As Steyn notes with a wince and a groan, how depressingly far we’d fallen by the time Bathhouse Barry decreed that NASA would make “Muslim outreach” its top priority, so as to make sure the Muzzrats would feel better about their grotesquely exaggerated “achievements” in mathematics and science 800 and some-odd years ago. The sad, sorry denouement:
It’s easy to laugh at the likes of Abu Hamza, although not as easy as it should be, not in Europe and Canada, where the state is eager to haul you into court for “Islamophobia”. But the laugh’s on us. Nasa is the government agency whose acronym was known around the planet, to every child who looked up at the stars and wondered what technological marvels the space age would have produced by the time he was out of short pants. Now the starry-eyed moppets are graying boomers, and the agency that symbolized man’s reach for the skies has transformed itself into a self-esteem boosterism operation. Is there an accompanying book – Muslims Are from Mars, Infidels Are from Venus?
There’s your American decline right there: From out-of-this-world to out-of-our-minds, an increasingly unmanned flight from real, historic technological accomplishment to unreal, ahistorical therapeutic touchy-feely multiculti.
So we can’t go to the moon.
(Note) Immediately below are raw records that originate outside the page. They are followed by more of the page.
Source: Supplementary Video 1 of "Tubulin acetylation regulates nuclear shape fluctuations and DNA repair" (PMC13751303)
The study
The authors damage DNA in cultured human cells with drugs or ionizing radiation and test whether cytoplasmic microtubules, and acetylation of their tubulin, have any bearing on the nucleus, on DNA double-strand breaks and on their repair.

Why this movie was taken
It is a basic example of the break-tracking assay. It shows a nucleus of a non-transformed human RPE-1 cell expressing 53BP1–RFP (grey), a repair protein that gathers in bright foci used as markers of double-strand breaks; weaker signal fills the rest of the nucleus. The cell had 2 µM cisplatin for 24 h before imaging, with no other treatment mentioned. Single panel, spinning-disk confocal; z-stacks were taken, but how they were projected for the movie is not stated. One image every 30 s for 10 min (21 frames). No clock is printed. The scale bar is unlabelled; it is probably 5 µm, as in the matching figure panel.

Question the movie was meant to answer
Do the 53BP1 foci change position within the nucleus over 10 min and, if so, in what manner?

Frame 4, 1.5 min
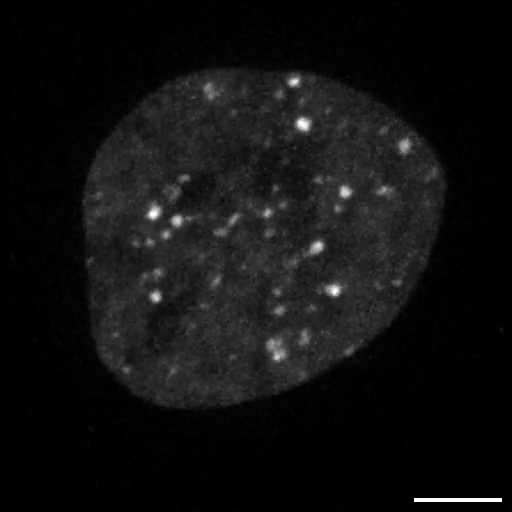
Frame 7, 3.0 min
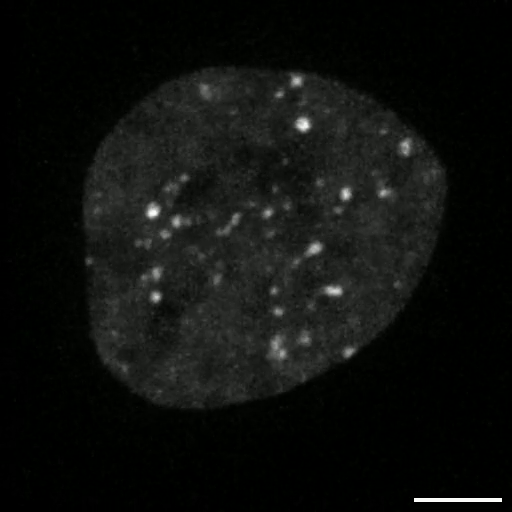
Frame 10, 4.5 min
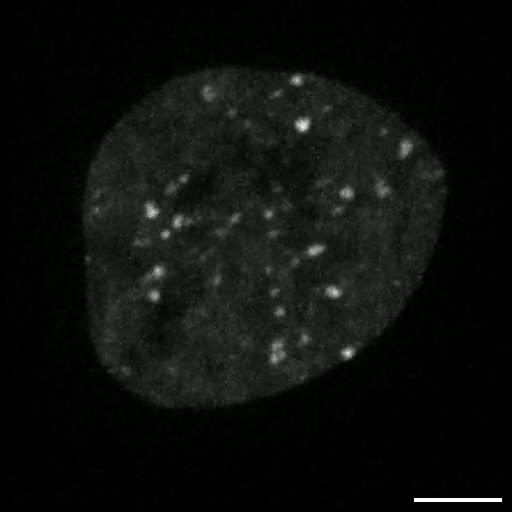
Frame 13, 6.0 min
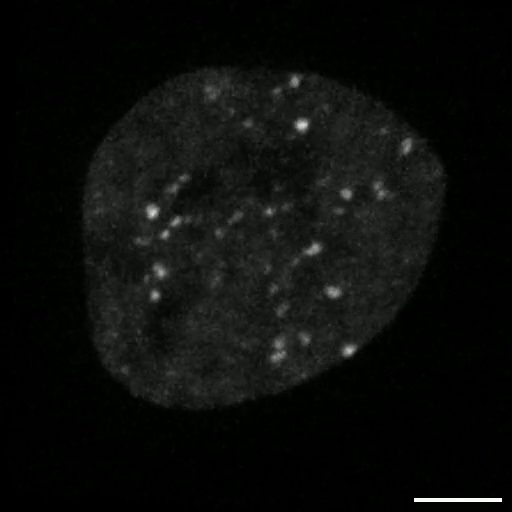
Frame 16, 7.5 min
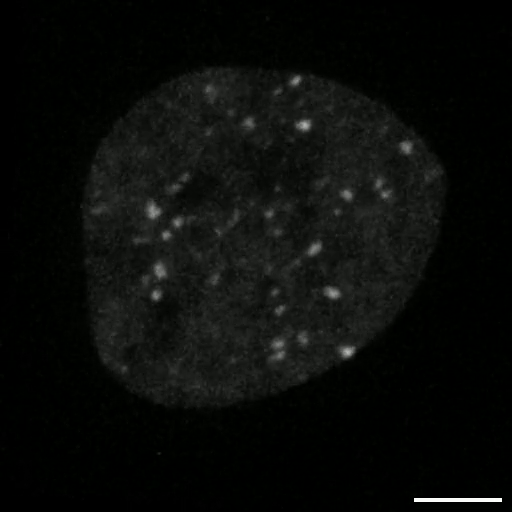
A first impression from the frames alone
A domain at the nuclear envelope gains 53BP1 for the whole movie while the nucleus dims. Seen: the rim focus is barely detectable at first, clear by 2-3 min, and among the brightest foci by 10 min. Meanwhile the nucleoplasm loses about half its signal and compact foci dim broadly in step. The rise is sustained and stays at one place on an almost still envelope. From other work: 53BP1 is recruited over minutes, and breaks near the envelope can meet lamina, pores or LINC-linked cytoskeleton. Inference: this could be a new break, delayed 53BP1 loading on older damage, or a break being drawn to and held at the envelope where microtubules could act on it. It could also be a domain rolling up the curved nuclear side into the imaged depth.

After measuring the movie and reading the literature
A repair focus assembles at the nuclear edge
In one cisplatin-treated human cell, a spot of the DNA-repair protein 53BP1 builds up at the nuclear edge over about 5 minutes while the rest of the nucleus bleaches, but three spots away from the edge build up in the same cell too, so the edge has not been shown to matter.

What cannot be tested comes first: without z-stacks, a damage marker or an envelope marker, neither the cause of this focus nor its contact with the envelope can be shown.

The first reader saw something real. At the lower right edge of one nucleus, a 53BP1 spot barely above the nucleoplasm in frame 1 becomes the strongest focus measured by 10 min. Depending on the aperture its raw signal rises 6.6- to 13.8-fold, or 12.6- to 26.4-fold after correction for bleaching. The raw rise is over by about 5 min; only the corrected value continues upward. Meanwhile the nuclear median falls from 43 to 20. Bleaching or display scaling cannot make a raw rise.

The spot stays put (centre SD about 0.04 µm) on a still outline, and no neighbour loses a matching amount of signal. It was therefore not seen to be drawn to the edge or to merge. Movement in depth is the main rival. In raw-image fits the spot is narrowest when dimmest, which is not what a focus coming into sharpness should do, but a fit on smoothed images disagreed in the weak early frames. I put this rival at about 15%.

The decisive point is that the edge is not special in these data. In the same nucleus three non-rim foci grow in place. Of 18 scorable other nuclei in five movies, two show four more, all away from the rim: one in a vimentin-depleted cell and three in a control. Thus one of eight growing foci is at the rim, where a 0.6 µm band holds 11.6% of the projected area. This zero elsewhere is soft: the screen finds 81% of simulated rim spots as bright as the real one, and 47% of weak ones. No comparison between treatments is justified.

The timing is compatible with ordinary 53BP1 loading. Onset is 0.5-0.9 min; the time constant is 3.6-7.3 min corrected, but 1.9-2.3 min uncorrected. Published loading after ion irradiation has a time constant of 3.8-6.3 min. Breaks tethered at the lamina load with a delay of hours.

The source paper uses this video for localized movement; passages read contain no report of growing foci. Fig. 1h could not be viewed.

Inference: everyday assembly of a 53BP1 focus, at a new break or a late-loading lesion. Breakage by the imaging light is not excluded. Nothing here supports a role for the envelope or microtubules.

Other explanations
1. Movement in depth into the imaged stack (about 15%). FOR: curved edge, projection unstated, no z data. AGAINST: in the raw-image fit the spot is narrowest when dimmest and does not sharpen, though the smoothed fit disagreed; edge still; centre still; compact foci steady after correction. Growth of width with brightness does not by itself exclude entry at the edge of a stack. 
2. Break drawn to and held at the envelope (under 5%). FOR: it ends at the edge. AGAINST: grows in place from first detection, no track, no donor: largest nearby loss 1.18 versus gain 5.70. An approach along z is not testable. 
3. Bleaching or display scaling (under 2%). AGAINST: raw signal rises 6.6- to 13.8-fold. It does account for the dimming of everything else. 
4. Imaging light makes the break: a sub-case of the best explanation, untestable without an unilluminated control. FOR: gains occur during imaging. AGAINST: 159,268 is already rising at frame 1 and 16 of 18 scorable other nuclei show no counted case. 
5. Slow loading typical of the lamina. AGAINST: rim focus reaches half-maximum by 3.5 min, within the 2.0-8.0 min range of the non-rim ones; published lamina delay is hours, but time of breakage here is unknown.

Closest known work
Nearest: PMC3408406 (opened). Live 53BP1-GFP loading after ion irradiation, lag 77-160 s, tau 230-380 s. Same: gradual saturating gain over minutes. Differs: synchronous radiation damage, HeLa; here unsynchronised, after cisplatin, one focus at the edge. What is left as new: only the cisplatin/rim setting of one focus, which is not a new kind of behaviour. 
PMC4233239 (opened): I-SceI breaks tethered at the lamina recruit 53BP1 later (maximum 24 h vs 20 h) and do not migrate. 
PMC7555951 (opened): individual 53BP1-GFP foci appear, disappear and change intensity; 2.3 per untreated nucleus. 
PMC5855741 (opened): foci at 1-min intervals for 75 min after radiation. 
PMC4479605 (opened): spontaneous and radiation foci tracked live. 
PMC6251881 (opened): nothing relevant found in the passage. 
PMC3509127 (abstract only): 53BP1 gain at laser breaks is Gompertz-like. 
Source: PMC13751303.

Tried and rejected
Against my reading: smoothed isotropic fit gave a broader early rim spot; fold and tau change with aperture and with bleach correction; the appearance screen misses about a fifth of bright and half of weak simulated rim spots, and in Video 11 siαTAT1 found 0 of 12 weak ones. The width argument is therefore weaker than I first stated, and absence elsewhere is not proven. 
Corrected: other nuclei screened number 19, not 20; the fold is a range, not 31. 
Rejected: first tracking used a wrong position and followed background. Screen hits at Video 3 IR8h and Video 4 αTAT1-OE 306,360 are moving foci. Video 11 siCtrl 52,43 is a faint wandering blob near the label; 73,175, 164,301 and 131,269 were not checked by eye and not counted. Video 11 siPlec+siαTAT1 failed normalisation. Weak hits in siαTAT1 (Videos 10, 11) and V4 253,402 and 335,361 not counted. Video 11 siCtrl has a very dim background (median 10 to 6), so its ratios are not comparable with other panels. Onset and tau of foci that had not saturated are unconstrained.

And, by the time you factor in getting to the airport to do the shoeless shuffle and the enhanced patdown, flying to London takes longer than it did in 1960. If they were trying to build the transcontinental railroad now, they’d be spending the first three decades on the environmental-impact study and hammering in the Golden Spike to celebrate the point at which the Feasibility Commission’s expansion up from the fifth floor met the Zoning Board’s expansion down from the twelfth floor.
And there you have it: the Überstate’s metastasization into the strangling, all-powerful Gorgon it has now become was well under way back in Kennedy’s day, but America still had stones enough to make it to the moon and back repeatedly even so. Now, under the aegis of senile old Pedo Jaux and encumbered by a federal bureaucracy so stupendously vast it can’t even figure out how many people “work” for it? Sorry, but we lost that mojo long, long ago. Unless Elon Musk is involved, I’ll believe it when I see it.